Q: What happens when there’s universal wireline connection?
Eszter: As the tech changes, the skill sets change. The privileged stay ahead, according to my 8 years of studies.
Q: What skills should we be teaching?
A: Complicated. Crucial issue: The evaluation of the credibility of sources. There’s an extreme amount of trust in search engines. That’s one place we need to do more work. And librarians are highly relevant here.
Q: How do people use the Net to learn informally, e.g., WebMD?
Eszter: There are lots of ways and types to do this. But, first you need to know what’s on the Web. You need good search skills, good credibility-evaluation skills.
Cliff Lampe talks about how Mich State U students use Facebook. He presents a study just completed yesterday, so the data isn’t yet perfect. 97% of his sample are FB users (although Cliff expresses some discomfort with this number). Mean average of 441 friends; median = 381. Ninety percent of these they consider to be “actual” friends. 73% only accept friend requests from people they know in real life. Most spend just a little time (under 30mins) at FB per day. About half lets their friends (but not everyone in their network) to see everything in their profile. Almost everyone puts a photo of themselves up. Vast majority have a photo album. About a third think their parents are looking at their page.
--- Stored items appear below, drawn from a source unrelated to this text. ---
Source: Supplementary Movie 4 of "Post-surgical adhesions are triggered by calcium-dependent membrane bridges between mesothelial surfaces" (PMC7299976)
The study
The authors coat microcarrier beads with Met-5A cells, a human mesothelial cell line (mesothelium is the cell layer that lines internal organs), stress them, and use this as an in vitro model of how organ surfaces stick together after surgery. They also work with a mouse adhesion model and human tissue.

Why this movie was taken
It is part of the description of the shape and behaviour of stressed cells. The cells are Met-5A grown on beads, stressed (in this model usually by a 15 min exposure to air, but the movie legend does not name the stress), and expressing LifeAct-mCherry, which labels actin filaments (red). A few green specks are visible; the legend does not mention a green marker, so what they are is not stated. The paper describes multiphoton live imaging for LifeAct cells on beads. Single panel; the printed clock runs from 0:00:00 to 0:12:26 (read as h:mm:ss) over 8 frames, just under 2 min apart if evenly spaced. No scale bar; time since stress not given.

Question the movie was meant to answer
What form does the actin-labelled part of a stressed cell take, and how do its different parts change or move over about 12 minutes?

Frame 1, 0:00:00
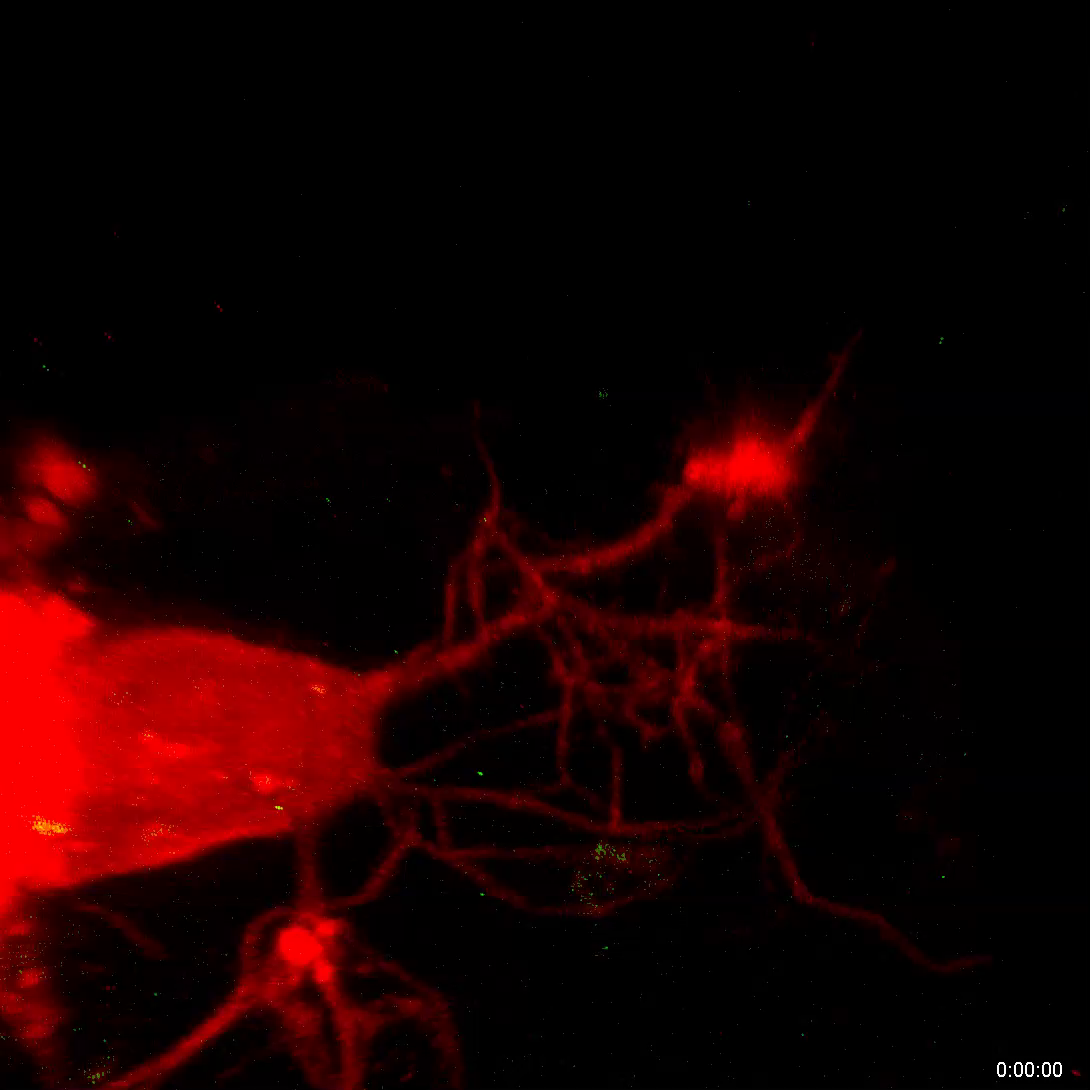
Mesothelial cells normally lie as a flat, tightly joined sheet that gives organs a slippery covering, with actin concentrated in the cortex, at cell junctions and in short microvilli. Here Met-5A cells stand in for that sheet on a bead, and the movie asks what their actin-based structures do after stress. LifeAct-mCherry binds filamentous actin, though its unbound pool also fills cytoplasm, so brightness partly reports cell thickness.

The stressed cell has already abandoned the flat form. A broad, tapering actin-labelled body extends from a saturated mass, probably cells crowded on the bead. Its lower flank is nearly straight, but its narrow end curves inward between the roots of its processes, as a cell edge does when held under tension between fixed points. From this end, the cell sends out stout stalks that divide into a mesh of thin, kinked processes, far longer and more branched than microvilli or typical straight filopodia. Some seem to join into closed loops, although overlap in depth could give the same look.

Two compact, bright bodies sit within these extensions: one far out on a thick stalk, the other close to the main body with several arms radiating from it. They could be actin-rich swellings or parts of neighbouring cells. One frame cannot show which processes are growing, retracting or anchored.

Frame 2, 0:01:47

Overall they think they’re posting for their college and high school friends.
He talks about Everything2.com, a user-generated encyclopedia/compendium that is 11 years old. Why have people exited? Research shows they left because other sites came along that do the same thing better. Also, changes in life circumstances. Also, conflict with administration of the site. There’s a corporitization of some of the UGC sites. He also has looked into why new users don’t stick: They don’t glom onto the norms of the site.
Q: Are reasons for exiting a negative network effect? More than 150 and the network deteriorates?
Cliff: We see that in Usenet. But not so much at Facebook where you’re just dealing with your friends.
Q: Any sites that have tried to drive away new users?
Cliff: Metafilter has a bit of that. Slashdot has a “earn your bullshit” tagline.
Q: Are your students alone or with others when they are online? Are they aware of the technology?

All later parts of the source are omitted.